Вскоре Игнатьев, бледнея и смущаясь, попросил руки Катеньки Голицыной. В ответ, вопреки всем страхам, прозвучало желанное «да». Пара венчалась в русской церкви немецкого города Висбаден. Екатерина Игнатьева стала матерью восьмерых их детей (первый умер в младенчестве), но она никогда не ограничивала свои интересы семейным кругом или светскими успехами. Ее жизнь стала неотделимой частью дела ее мужа. Двери русского посольства в Константинополе были всегда широко открыты. Здесь находили помощь и убежище похищенные девушки, дети-сироты и болгарские повстанцы, которые, снабженные русскими паспортами, отправлялись в Одессу, открылся госпиталь для больных. Во всем этом послу помогала его супруга. Набело, своим тонким изящным почерком, она терпеливо переписывала многие донесения Игнатьева, по форме букв больше напоминавшие острые пики Альп или очертания Кавказского хребта. Кроме того, жена посла щедро занималась благотворительностью – почти все прошения о денежной помощи от женщин, как правило, подавались на ее имя. Вечно деятельная и неутомимая, Катенька Игнатьева и на посольских приемах царила как законодательница тона и вкуса, блистая природной красотой и ювелирными украшениями. После одного из таких светских раутов во дворце персидского посланника в Царьграде Мирзы-Мошин-хана один французский поэт напишет о ней в своей оде: «О царице бала один турок сказал совсем тихо то, о чем думал каждый, но не смел признаться вслух: «Эта женщина может покорить Стамбул одним только словом, одной улыбкой – всю Азию».

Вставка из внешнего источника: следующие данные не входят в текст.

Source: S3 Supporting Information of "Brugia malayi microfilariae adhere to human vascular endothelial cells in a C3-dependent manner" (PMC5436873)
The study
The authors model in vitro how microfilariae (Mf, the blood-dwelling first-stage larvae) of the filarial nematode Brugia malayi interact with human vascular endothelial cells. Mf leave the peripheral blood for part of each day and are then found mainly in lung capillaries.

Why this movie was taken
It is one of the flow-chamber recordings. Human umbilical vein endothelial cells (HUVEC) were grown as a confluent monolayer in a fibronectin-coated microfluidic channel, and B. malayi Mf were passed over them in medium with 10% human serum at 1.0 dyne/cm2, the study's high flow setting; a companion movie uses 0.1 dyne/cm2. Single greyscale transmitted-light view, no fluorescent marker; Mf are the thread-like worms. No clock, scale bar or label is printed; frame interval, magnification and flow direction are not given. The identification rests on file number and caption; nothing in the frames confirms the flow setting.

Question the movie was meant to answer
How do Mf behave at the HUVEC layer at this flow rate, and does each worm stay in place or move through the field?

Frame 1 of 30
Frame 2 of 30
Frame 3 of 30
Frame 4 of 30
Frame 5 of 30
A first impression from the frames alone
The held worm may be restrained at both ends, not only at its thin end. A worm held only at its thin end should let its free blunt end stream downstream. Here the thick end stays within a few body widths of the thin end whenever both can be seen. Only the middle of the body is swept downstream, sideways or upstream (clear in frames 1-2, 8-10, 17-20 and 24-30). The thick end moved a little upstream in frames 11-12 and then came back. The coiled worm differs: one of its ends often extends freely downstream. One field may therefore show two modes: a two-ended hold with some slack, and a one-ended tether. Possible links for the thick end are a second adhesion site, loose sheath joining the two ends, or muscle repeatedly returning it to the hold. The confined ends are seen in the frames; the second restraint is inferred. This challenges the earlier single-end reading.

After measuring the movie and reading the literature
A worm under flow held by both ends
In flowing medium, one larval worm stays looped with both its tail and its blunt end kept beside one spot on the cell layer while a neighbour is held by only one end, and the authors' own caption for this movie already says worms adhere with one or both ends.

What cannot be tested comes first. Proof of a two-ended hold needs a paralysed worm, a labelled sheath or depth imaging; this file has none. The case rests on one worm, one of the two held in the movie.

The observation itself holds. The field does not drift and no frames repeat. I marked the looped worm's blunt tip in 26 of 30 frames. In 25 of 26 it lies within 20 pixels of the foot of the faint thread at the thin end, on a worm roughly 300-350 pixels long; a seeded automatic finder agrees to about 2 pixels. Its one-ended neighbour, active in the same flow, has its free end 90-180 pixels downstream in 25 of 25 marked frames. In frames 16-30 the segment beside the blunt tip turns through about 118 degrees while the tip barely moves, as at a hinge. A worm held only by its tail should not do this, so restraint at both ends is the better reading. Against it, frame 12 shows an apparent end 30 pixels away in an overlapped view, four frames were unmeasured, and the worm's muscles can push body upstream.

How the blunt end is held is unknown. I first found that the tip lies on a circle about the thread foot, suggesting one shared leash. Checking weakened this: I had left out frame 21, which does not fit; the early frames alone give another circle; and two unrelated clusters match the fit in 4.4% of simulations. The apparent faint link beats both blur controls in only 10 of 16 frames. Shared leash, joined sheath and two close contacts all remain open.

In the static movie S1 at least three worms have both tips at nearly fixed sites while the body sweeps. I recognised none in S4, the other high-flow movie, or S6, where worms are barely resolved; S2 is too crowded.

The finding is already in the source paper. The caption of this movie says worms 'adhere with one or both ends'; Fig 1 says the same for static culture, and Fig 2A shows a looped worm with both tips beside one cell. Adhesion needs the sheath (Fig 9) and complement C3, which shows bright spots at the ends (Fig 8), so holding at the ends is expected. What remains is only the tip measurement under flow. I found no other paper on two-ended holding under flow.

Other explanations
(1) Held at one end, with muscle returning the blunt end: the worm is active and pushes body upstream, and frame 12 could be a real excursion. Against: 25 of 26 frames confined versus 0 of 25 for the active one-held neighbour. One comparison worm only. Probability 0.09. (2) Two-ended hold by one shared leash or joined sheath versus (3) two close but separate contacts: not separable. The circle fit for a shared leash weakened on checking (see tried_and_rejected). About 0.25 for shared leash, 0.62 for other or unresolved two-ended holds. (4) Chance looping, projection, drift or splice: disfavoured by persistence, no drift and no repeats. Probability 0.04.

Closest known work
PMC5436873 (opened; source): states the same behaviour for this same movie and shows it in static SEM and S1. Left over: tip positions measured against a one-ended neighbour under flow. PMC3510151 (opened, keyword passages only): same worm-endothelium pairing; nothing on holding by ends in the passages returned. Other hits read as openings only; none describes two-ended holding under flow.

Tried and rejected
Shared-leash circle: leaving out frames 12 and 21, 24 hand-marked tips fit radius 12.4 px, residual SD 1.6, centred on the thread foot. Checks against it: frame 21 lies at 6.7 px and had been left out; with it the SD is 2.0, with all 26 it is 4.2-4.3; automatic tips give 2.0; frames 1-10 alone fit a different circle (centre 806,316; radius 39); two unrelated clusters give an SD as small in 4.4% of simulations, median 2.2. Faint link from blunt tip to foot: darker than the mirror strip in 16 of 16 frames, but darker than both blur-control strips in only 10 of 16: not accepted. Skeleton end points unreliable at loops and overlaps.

Здесь же, в Стамбуле, совершился переворот в душе Игнатьева. Наш дипломат влюбился в идею освобождения славян. Влюбился, как может влюбиться только обладатель художественной натуры и подлинный романтик. Со временем эта деятельность стала для него неким подобием нравственного обязательства. Подрастающие сыновья нередко наблюдали, как их отец после дневной службы в посольстве прогуливается по двору среди азалий, заложив руки за спину, выслушивая бородатых и усатых посетителей – священников, купцов, матросов, лавочников, крестьян. С наступлением темноты к нему пробирались проходимцы и шпионы всех мастей. В Константинополе, где каждый человек его уровня был на счету, русского посла называли «вице-султаном», а враги – «королем лжи». Многие турецкие министры его боялись и были в его руках, так как Игнатьев был в курсе всех дел стамбульского двора, включая интимные секреты одалисок из султанского сераля.